棚経はほとんどの家で縁側から直接上がってお仏壇の前に座る。
だいたいその縁側は、帰省の皆さんの布団が山積みされていたり、たくさんの荷物でうめつくされている。
私が棚経を始めたのは小学校の頃からだったが、あの頃はこういう光景は皆無だった。
縁側には雨戸が開けてあって、坊主のための一畳ほどの御座が敷かれてあった。
時代が変わって経済も発展して暮らしも楽に豊かになってきたのだろうが、そのことで大事な何かが消えてなくなってしまったこともある気がする。
お仏壇の前に座ると、そのお宅のご先祖さまがどの程度大事にされているかがだいたい分かる。と同時に、御本尊様の安座されている意味がどれほど理解されているかが解る。
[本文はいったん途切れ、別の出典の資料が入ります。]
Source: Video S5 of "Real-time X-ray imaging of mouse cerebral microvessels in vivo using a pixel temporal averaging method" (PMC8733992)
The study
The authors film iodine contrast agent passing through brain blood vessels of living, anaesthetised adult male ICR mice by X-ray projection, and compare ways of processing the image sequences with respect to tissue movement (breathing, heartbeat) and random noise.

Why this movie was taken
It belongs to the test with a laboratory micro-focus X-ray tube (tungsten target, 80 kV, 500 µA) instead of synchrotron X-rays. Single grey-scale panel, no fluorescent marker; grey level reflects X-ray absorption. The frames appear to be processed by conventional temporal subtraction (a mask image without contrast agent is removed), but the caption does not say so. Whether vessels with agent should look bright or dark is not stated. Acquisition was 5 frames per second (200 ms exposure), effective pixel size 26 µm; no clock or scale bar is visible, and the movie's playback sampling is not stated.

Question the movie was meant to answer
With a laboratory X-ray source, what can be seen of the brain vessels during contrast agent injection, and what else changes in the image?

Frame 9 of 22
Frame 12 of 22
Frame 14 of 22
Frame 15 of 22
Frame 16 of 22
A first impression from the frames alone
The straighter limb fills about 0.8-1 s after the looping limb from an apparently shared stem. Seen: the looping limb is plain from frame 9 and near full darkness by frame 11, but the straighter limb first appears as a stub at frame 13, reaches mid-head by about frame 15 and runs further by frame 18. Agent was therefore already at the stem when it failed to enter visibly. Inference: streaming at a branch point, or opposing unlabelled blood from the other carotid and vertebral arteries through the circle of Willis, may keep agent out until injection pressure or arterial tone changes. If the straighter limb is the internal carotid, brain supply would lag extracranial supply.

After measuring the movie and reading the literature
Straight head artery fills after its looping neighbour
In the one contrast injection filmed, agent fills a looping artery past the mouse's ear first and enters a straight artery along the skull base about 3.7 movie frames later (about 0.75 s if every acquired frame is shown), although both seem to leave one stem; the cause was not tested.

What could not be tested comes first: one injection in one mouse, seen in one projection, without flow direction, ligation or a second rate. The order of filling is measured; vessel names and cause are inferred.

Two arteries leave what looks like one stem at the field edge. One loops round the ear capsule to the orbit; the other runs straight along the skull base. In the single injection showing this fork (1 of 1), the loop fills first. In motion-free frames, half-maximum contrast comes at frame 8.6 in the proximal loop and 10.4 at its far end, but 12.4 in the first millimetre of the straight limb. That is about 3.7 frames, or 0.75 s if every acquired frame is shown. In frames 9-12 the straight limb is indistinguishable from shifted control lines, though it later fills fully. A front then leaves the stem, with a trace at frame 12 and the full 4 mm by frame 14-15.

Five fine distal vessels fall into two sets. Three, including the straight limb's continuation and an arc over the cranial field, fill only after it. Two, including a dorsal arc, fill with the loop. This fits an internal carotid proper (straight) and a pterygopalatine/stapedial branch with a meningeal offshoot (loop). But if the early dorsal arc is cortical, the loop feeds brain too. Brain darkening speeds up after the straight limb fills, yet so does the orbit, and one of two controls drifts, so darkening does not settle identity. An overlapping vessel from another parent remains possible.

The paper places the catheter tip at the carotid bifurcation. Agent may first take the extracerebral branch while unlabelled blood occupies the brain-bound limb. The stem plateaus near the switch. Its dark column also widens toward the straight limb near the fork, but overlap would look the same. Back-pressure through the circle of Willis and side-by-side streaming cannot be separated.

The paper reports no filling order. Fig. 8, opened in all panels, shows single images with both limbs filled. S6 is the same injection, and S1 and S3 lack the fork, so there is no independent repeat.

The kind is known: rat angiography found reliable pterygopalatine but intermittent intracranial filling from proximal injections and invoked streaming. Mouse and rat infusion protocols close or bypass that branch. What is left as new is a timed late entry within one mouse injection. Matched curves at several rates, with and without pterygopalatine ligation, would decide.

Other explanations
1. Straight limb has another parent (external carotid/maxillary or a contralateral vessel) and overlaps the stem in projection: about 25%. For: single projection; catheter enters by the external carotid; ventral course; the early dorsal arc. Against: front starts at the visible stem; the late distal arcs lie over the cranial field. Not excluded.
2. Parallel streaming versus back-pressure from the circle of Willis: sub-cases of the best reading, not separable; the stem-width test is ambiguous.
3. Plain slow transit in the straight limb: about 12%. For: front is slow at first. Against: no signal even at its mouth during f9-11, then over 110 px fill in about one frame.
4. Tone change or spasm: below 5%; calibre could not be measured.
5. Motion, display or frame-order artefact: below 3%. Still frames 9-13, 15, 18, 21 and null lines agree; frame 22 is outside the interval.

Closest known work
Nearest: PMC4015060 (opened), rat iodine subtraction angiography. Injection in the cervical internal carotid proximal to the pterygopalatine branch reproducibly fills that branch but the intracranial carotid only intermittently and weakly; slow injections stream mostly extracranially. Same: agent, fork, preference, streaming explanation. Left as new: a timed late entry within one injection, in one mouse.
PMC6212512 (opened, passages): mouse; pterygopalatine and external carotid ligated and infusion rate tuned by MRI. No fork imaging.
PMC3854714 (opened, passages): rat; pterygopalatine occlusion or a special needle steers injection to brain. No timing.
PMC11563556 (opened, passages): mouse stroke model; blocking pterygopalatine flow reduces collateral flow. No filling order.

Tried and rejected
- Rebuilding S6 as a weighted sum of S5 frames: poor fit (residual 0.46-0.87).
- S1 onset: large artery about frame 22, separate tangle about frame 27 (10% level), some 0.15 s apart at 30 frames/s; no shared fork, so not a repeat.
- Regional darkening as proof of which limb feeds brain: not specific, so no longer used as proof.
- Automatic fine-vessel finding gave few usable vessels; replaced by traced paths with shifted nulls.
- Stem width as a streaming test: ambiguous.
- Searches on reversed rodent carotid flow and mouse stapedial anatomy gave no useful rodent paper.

さすがに、お年寄りが健在のお宅はおおむねキチンとしている。共稼ぎで昼間が留守のお宅や、婚期を逃したオヤジの独居だと悲惨なものだ。それに、年に1回、お盆の2・3日だけ家を開けて風を通す程度の、ほぼ空き家状態のお宅のお仏壇は目も当てられない。わりと小奇麗にお仏壇が整頓されて、昔の写真が並べられて故人の好物がお供えしてあったりしてどことなく生活感が漂っていたりするのは後家さんの一人暮らしだったりする。
坊主というのは見なくて良いようなその家の暮らしぶりをどこかしら覗き見しているようなところもある。中には、そういう他人の内情を喜々としておしゃべりするような坊主もいたりして、聞くに堪えないこともある。どちらかというと、私はそういうことが嫌いな方だからかなりなストレスになってしまう。万善寺の庫裡をネグラにしているマイママもそういう野次馬的会話が大好きで、私が棚経から帰ると、やたらに根掘り葉掘りしつこく聞いてくる。そういうことがほぼ1ヶ月近く毎日のように続くから耐えられない。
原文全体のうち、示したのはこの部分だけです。